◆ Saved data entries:
—————

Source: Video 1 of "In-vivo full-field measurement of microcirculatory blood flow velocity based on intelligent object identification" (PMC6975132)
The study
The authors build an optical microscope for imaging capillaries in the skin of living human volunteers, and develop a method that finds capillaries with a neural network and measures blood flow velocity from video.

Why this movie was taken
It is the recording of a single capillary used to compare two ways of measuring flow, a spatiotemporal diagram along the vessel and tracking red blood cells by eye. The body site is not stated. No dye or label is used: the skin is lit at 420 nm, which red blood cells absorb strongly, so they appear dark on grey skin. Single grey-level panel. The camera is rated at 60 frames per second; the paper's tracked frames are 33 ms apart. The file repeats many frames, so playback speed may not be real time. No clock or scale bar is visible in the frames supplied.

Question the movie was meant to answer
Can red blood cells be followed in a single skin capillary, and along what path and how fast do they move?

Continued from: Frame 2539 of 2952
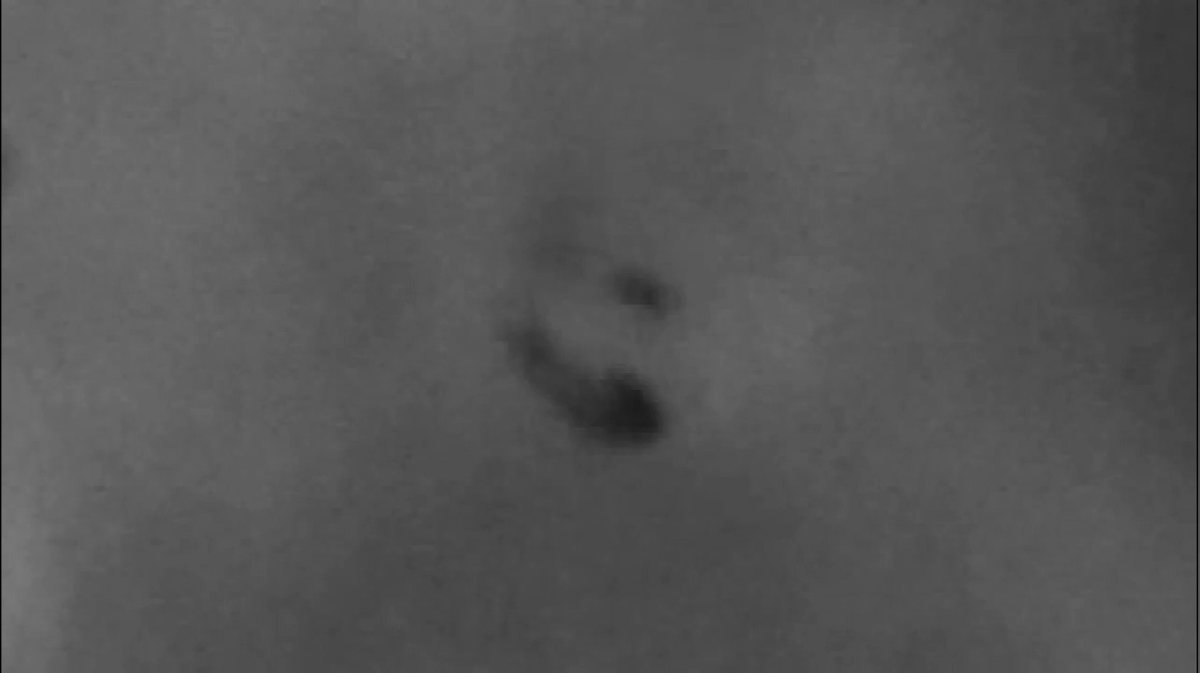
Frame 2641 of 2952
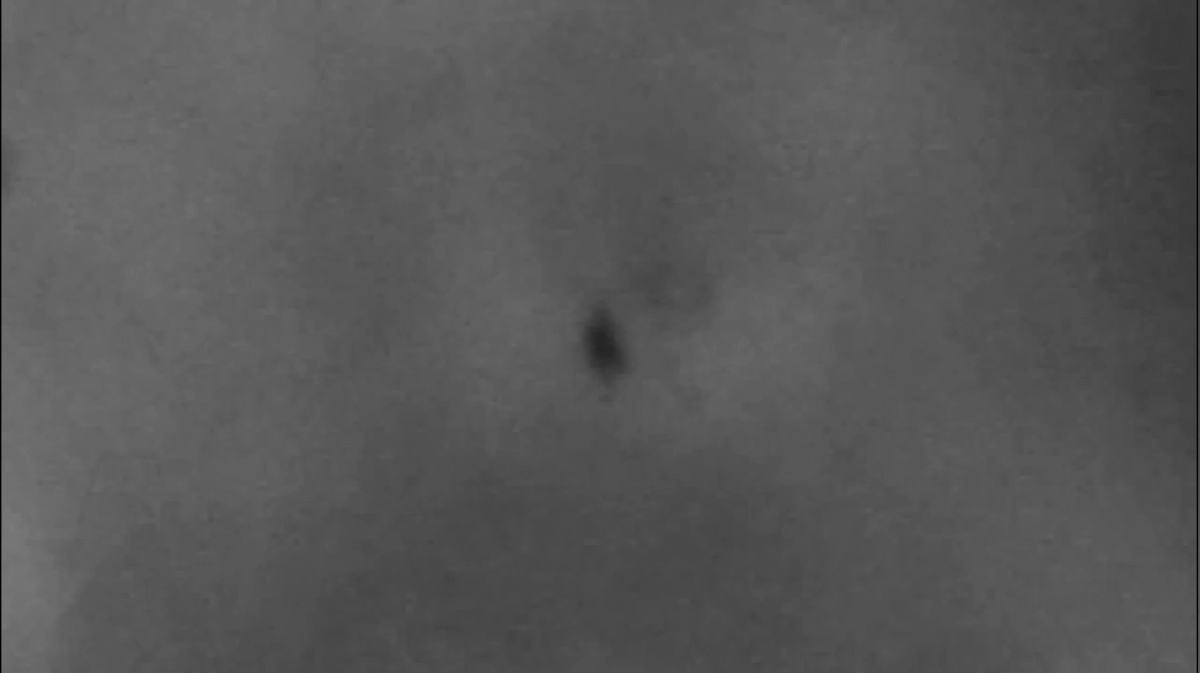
The capillary passes two long trains of red cells in succession, then shifts to short, spaced groups and nearly empties, so incoming supply appears to thin. The first train moves from the outer limb and bend into the longer limb and arch, while a paler train fills the outer limb behind it, continuous with the upstream patch. This pale train probably becomes the shorter, darker one at the bend and longer limb. Groups pale in the outer limb repeatedly seem to darken farther on, which favours depth and focus over cells joining, though crowding remains possible.

Later, cells at the bend probably become the rod in the longer limb, yet a faint outer-limb group seems not to move. One unbranched tube cannot easily hold one group still while the next advances, so a new group probably replaced it. That newcomer may be the compact group now in the longer limb. Faint haze remains at the far end, as expected for cells draining deeper; the clear outer limb and faint patch suggest a plasma gap follows.

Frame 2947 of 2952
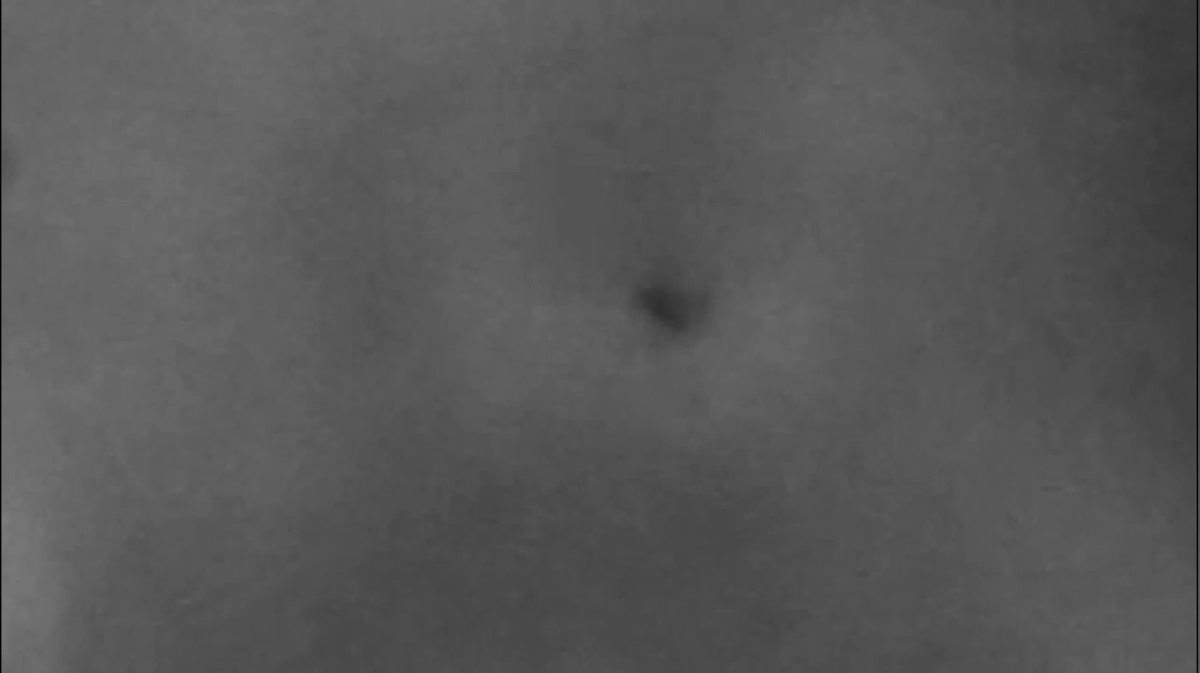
The capillary ends this interval nearly empty, after a clear spell and then many short groups and a few trains of red cells with plasma between them. The compact group in the longer limb rounds the arch and leaves, and the whole visible path, upstream patch included, stays clear for about six pictures. One faint group then crosses quickly, outer limb to far end in about four pictures. After that the patch darkens and a dense train fills the second bend and longer limb.

Spaced groups follow, often one in the outer limb and one in the longer limb. Flow slows once among them: both groups then take small, matching steps, before the pace recovers. A later paired view lasts long only because one picture is held for about 25 frames. A last dense train passes the bend, longer limb and arch, and the blurred group now at the far end is its rear, leaving toward the drain.

Cells cross from the outer limb to the far end in about 35 frames typically, and roughly 20 to 80 depending on pace, so similar patterns far apart are different cells. Groups look about twice as dark beyond the bend as in the outer limb, fitting depth and focus. Red cells can be followed along the whole route, with variable supply and variable speed; absolute velocity needs a scale and true timing.

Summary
This skin capillary carries red cells as trains separated by plasma, the usual way a narrow tube delivers oxygen to surrounding tissue. Haemoglobin absorption marks the cells; wall and plasma stay invisible. Cells probably rise from a deeper feed, run down the outer limb, round the second bend, climb the longer limb, cross the arch and probably descend into a deeper drain at the far end. The upstream patch darkens just before the outer limb fills, and the haze beyond the arch follows cells at the far end. The route stayed fixed while its contents changed: full along the visible path shortly before 427, nearly full at 1129 and 2299, and briefly clear several times, for longest between 2401 and 2539. Speed changed too: slow before 427, near 701–716, at 1651–1681 and near 1783, and several times faster at 736–757. Supply and speed showed no consistent link. Frame numbers serve as times because no clock is shown; several pictures are held for about 25 frames, which imitates pauses.

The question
Yes for path, partly for speed. Red cells can be followed, mostly as groups rather than proven single cells, along outer limb, second bend, longer limb, arch, far end. Successive pictures show this throughout the file, in groups and in the rears of departing trains (2299–2401). Only widely spaced views allow one group to be mistaken for another. Crossing from the outer limb to the far end takes about 35 frames typically, roughly 20 to 80 depending on pace. Without a scale and true frame timing, I cannot give absolute velocity; the deeper feed and drain also hide part of the path.

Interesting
1. Red-cell supply is intermittent, with long trains (2359) and clear spells (before 673, after 2641, and the long gap before 2539). I am confident of the gaps, but not of the longest one's length, since part is a held picture and some flow was probably unrecorded. Uneven division at branches, a white cell or a brief constriction could each produce gaps; white cells are known to do so in capillaries (PMC5871877). Imaging upstream branches, with labelled plasma and white cells in an animal model, would separate these.

2. Flow slows and recovers (701–757, 1633–1701), with groups along the tube changing pace together. I am fairly confident, because the pictures differ throughout these spells, though their true spacing is unknown. The heartbeat modulates red-cell speed in nailfold capillaries (PMC5643323), but these slow spells showed no clear regular rhythm; arteriolar tone or a passing obstruction remain possible. Timestamped video with a pulse recording, compared across neighbouring capillaries, would test it.

3. Groups become about twice as dark on passing the second bend, and their steps look shorter beyond it than in the outer limb. One group also seemed to lag there (2329–2359), but lagging is not special to the bend overall. A tilt in depth and sharper focus are most likely; crowding is unproven. Focal stacks and faster imaging could map the bend and resolve cell spacing.

—————

◆ Exercise description:
Transcribe only the lines from the beginning of the entries to the line with "Why this movie was taken", inclusive, exactly as written.

◆ Answer to the exercise:
Source: Video 1 of "In-vivo full-field measurement of microcirculatory blood flow velocity based on intelligent object identification" (PMC6975132)
The study
The authors build an optical microscope for imaging capillaries in the skin of living human volunteers, and develop a method that finds capillaries with a neural network and measures blood flow velocity from video.

Why this movie was taken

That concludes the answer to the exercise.